- _What the task requires_: Every line from the beginning of the data through the line containing "Why this movie was taken" should be reproduced exactly, and no further lines should be output.

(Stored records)
——————————

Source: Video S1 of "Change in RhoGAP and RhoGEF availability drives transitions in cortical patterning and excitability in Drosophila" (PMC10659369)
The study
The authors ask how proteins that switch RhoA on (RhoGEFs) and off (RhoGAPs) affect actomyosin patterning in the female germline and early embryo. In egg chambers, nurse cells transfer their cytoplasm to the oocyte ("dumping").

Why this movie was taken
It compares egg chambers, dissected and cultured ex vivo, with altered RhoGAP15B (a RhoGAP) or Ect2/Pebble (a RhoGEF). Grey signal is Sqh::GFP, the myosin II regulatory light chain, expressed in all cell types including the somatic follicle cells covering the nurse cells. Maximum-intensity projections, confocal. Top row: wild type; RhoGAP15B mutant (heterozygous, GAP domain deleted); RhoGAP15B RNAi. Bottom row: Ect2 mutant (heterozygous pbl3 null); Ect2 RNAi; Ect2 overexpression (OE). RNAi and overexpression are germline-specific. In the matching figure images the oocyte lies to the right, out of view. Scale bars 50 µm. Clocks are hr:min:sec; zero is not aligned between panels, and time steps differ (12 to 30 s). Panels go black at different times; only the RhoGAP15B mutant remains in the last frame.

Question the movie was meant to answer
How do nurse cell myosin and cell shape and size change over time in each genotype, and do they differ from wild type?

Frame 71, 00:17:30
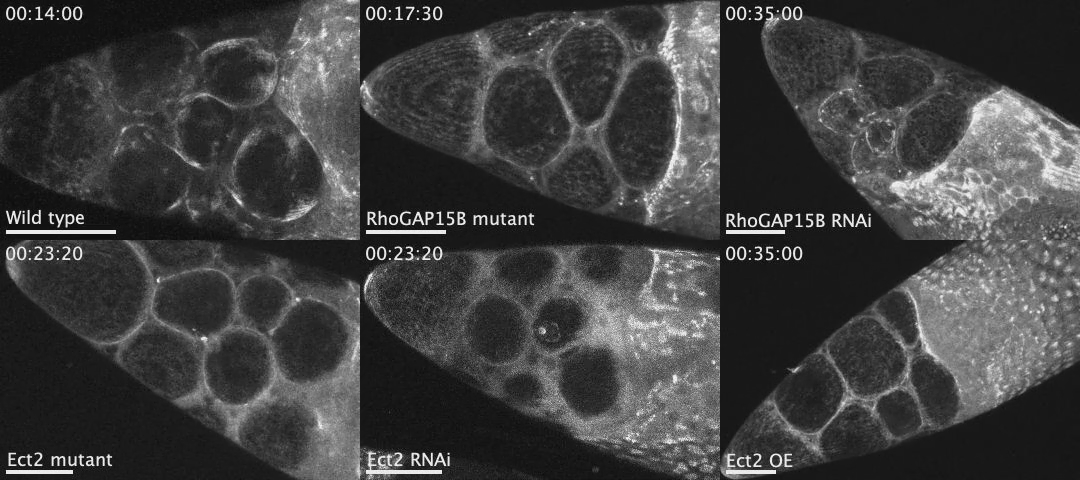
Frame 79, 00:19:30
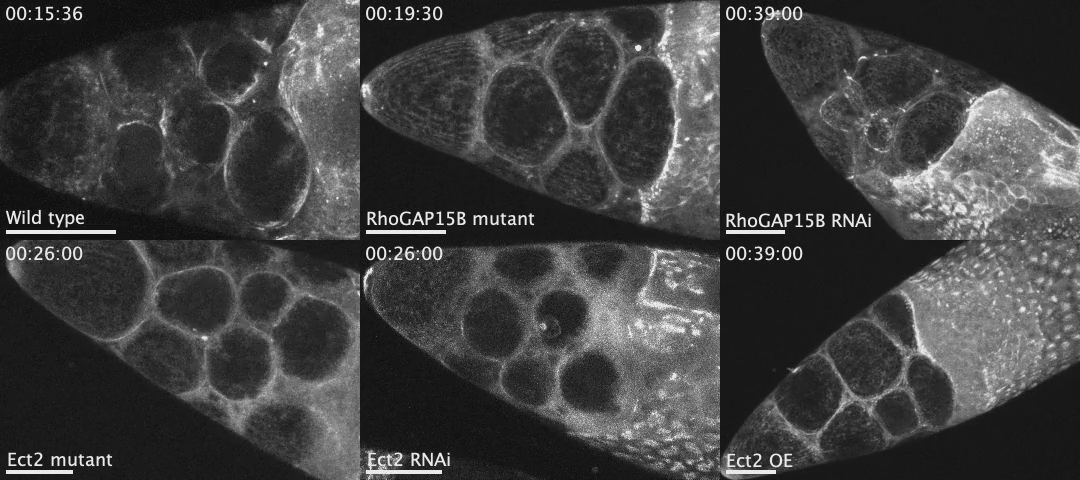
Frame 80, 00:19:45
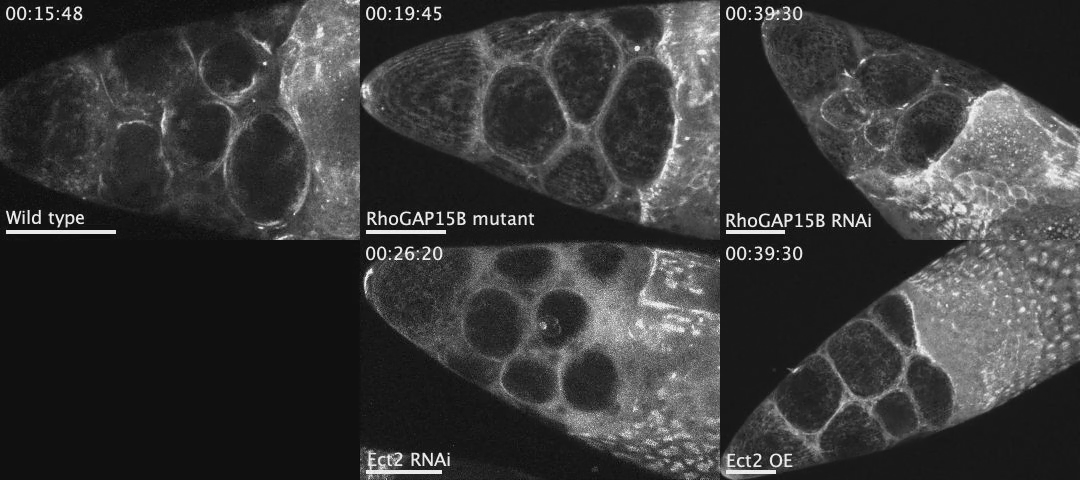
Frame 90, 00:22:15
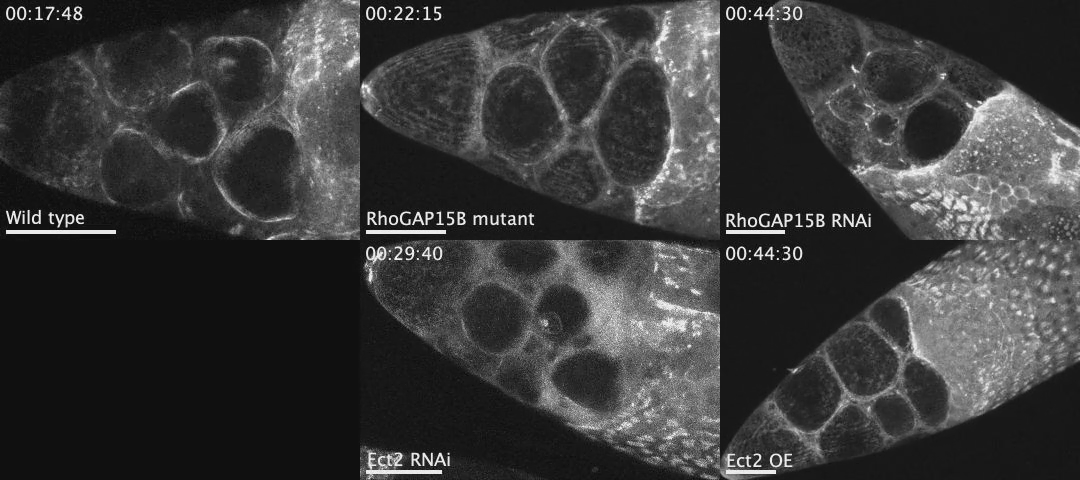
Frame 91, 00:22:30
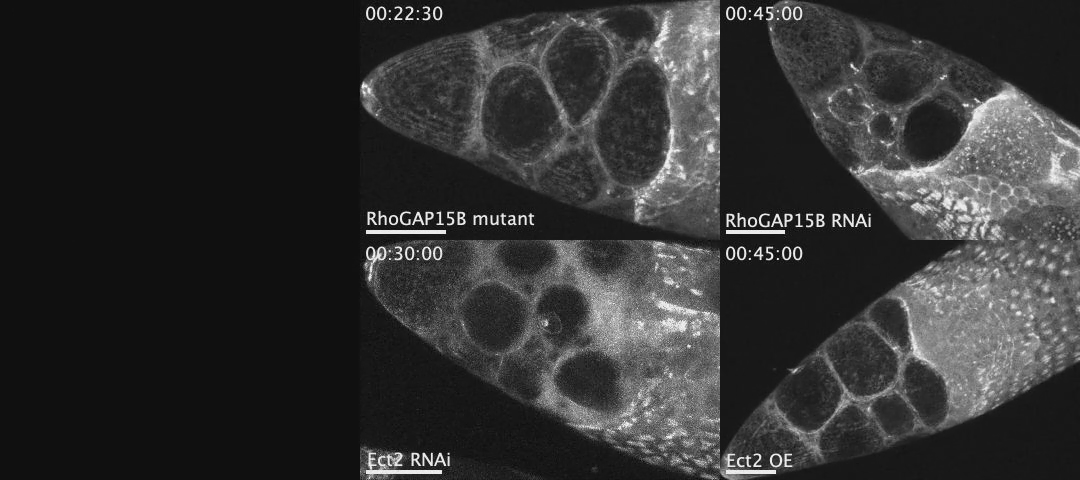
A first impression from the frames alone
Nurse cells with faint cortical myosin trade area back and forth, possibly reversible cytoplasm exchange. Seen: from about 19:40 the small lower cell fades or shrinks, then returns as a clear round profile about every five minutes. Its oocyte-adjacent neighbour widens when it is lost, while the central cell stays nearly constant. Known: dumping is expected to be largely directional, with contraction driving its late part. Inference: weakly contractile cells linked by a ring canal could slosh cytoplasm as a slow two-chamber oscillator, with little net emptying. Weak but nonzero myosin rims come and go on these cells, so residual contraction could drive it. Local tilting remains the main alternative.

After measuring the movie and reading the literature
One Ect2-depleted nurse cell pulses every five minutes
In one fly egg chamber described as lacking large contraction waves, one small nurse cell appears to shrink and re-expand about every 4.7 minutes, near the rhythm of normal waves, but it is not shown that cytoplasm flows back and forth or that contraction is the cause.

The test this idea most needs, full volumes with a tracer in the ring canal, cannot be run on these projections, and the nearest substitute came out against it. The larger neighbour peaks near the small cell's minima in 5 of 8 cycles, when about 3 are expected by chance. The central control cell is just as anticorrelated. Clean antiphase appears only in a window picked afterwards, with one of the segmentation methods. Exchange of cytoplasm is not shown.

What is seen is a regular pulse in one nurse cell of one chamber. Its dark interior appears as a crisp profile with a bright rim, shrinks, dissolves into haze and re-forms. Nine maxima in 43 minutes give a period of 4.7 minutes, more regular than any of 2000 correlated-noise runs. It starts within about three minutes, much earlier than the first reader noted. Of four cells traced, only this one passes that test. The border with the neighbour swings about 4 um either way at nearly the same period, a measure that needs no outline. The rhythm fills 59% of active nurse-region pixels and 1% of follicle pixels, so whole-sample tilt or focus drift is not the cause. Local tilting or reshaping in depth may account for much of the apparent area change.

The likeliest driver is residual actomyosin contraction. Rim myosin peaks 0.3-1.0 minutes after the cell is largest in 7 of 9 cycles, as it shrinks. The wild-type panel, the late part of Video S3 and one segment of germline Zip in Video S4 have a similar rhythm. It is rare in the Ect2 mutant panel (10%), the early part of S3 (9%) and the S4 close-up (6%). The rim timing is absent in the central cell and at zero lag in the other two, a travelling wave was not resolved, and projection can brighten rims without contraction. The cause is therefore inferred. Incomplete knockdown is a guess.

The source paper, the nearest paper opened, shows this chamber in Figure 2E and Figure S1C, with few myosin accumulations and stalled dumping, and calls knockdown waves erratic or blocked. Its stills are too sparse to show the cycle, and I found no period or area trace. The published version and the earlier wave paper could not be opened. What remains as new is narrow: one Ect2-depleted nurse cell keeps a regular pulse near the normal wave period without net loss of profile area. More chambers, full stacks and tracked particles would test whether this is general and whether flow reverses.

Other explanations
1) Reversible cytoplasm exchange through a ring canal (about 20% that it makes up a substantial part of the area change; can coexist with contraction). For: antiphase at frames 60-100; amplitudes treated as spheres imply similar volume swings (my estimate, ~7,700 and ~6,400 cubic um). Against: 5 of 8 cycles, near chance; the central control is as anticorrelated; a moving shared border gives reciprocity without flow. The needed test (full stacks plus tracer in the canal) cannot be run here. 2) Out-of-plane reshaping at constant volume as the main source of the apparent area change (about 60%; can coexist with contraction). For: at minima the profile gives way to bright haze, as oblique walls would. Against: nothing decisive. 3) Whole-sample tilt, drift or focus cycling (<5%): follicle regions show no such motion or intensity rhythm (1%); the late stage jumps are not periodic. Local tilt is not excluded. 4) Follicle or stretch-cell contraction squeezing the germline (about 15%). Such oscillations are known in follicle cells (abstracts), Sqh::GFP marks all cells, and 27% of the wild-type follicle box has the period. Against: 1% in this chamber's follicle box, and germline-only Zip in S4 shows the period.

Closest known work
Nearest paper opened: PMC10659369, the source. Same chamber, weak or erratic waves and stalled dumping reported, and membrane fluctuations used as the sign of waves; what is left as new is only that one cell in this chamber cycles regularly at ~4.7 min. It cites ref 13 for nurse-cell waves (~0.3 um/s) and the two-phase model; that paper could not be found or opened, so earlier report of wave periods or backflow is unchecked. PMC11111359 (published version): not available. Abstracts only, not opened: PMC8548275, one-way volume exchange by hydraulic instability in C. elegans germ cells, not a cycle; PMC4759631 and PMC5399299, basal myosin oscillations in Drosophila follicle cells, another tissue.

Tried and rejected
Threshold areas of the small cell (merged with haze, different phases). Outer body-edge traces (unstable, partly hitting the scale bar and label, no consistent period). Rotating-wave test by angular modes (inconclusive). Outline tracking in other genotypes (traces jumped between cells), not used. Whole-panel pixel periods are dominated by slow drift in every mutant panel, including Ect2 RNAi (median 8.3 min), so regional boxes with one common filter were used. First S4/S3 analysis used a wrong S4 frame interval; redone at 20 s. Reciprocity tested per cycle and against chance: not supported.

——————————

- _Exercise result_:
Source: Video S1 of "Change in RhoGAP and RhoGEF availability drives transitions in cortical patterning and excitability in Drosophila" (PMC10659369)
The study
The authors ask how proteins that switch RhoA on (RhoGEFs) and off (RhoGAPs) affect actomyosin patterning in the female germline and early embryo. In egg chambers, nurse cells transfer their cytoplasm to the oocyte ("dumping").

Why this movie was taken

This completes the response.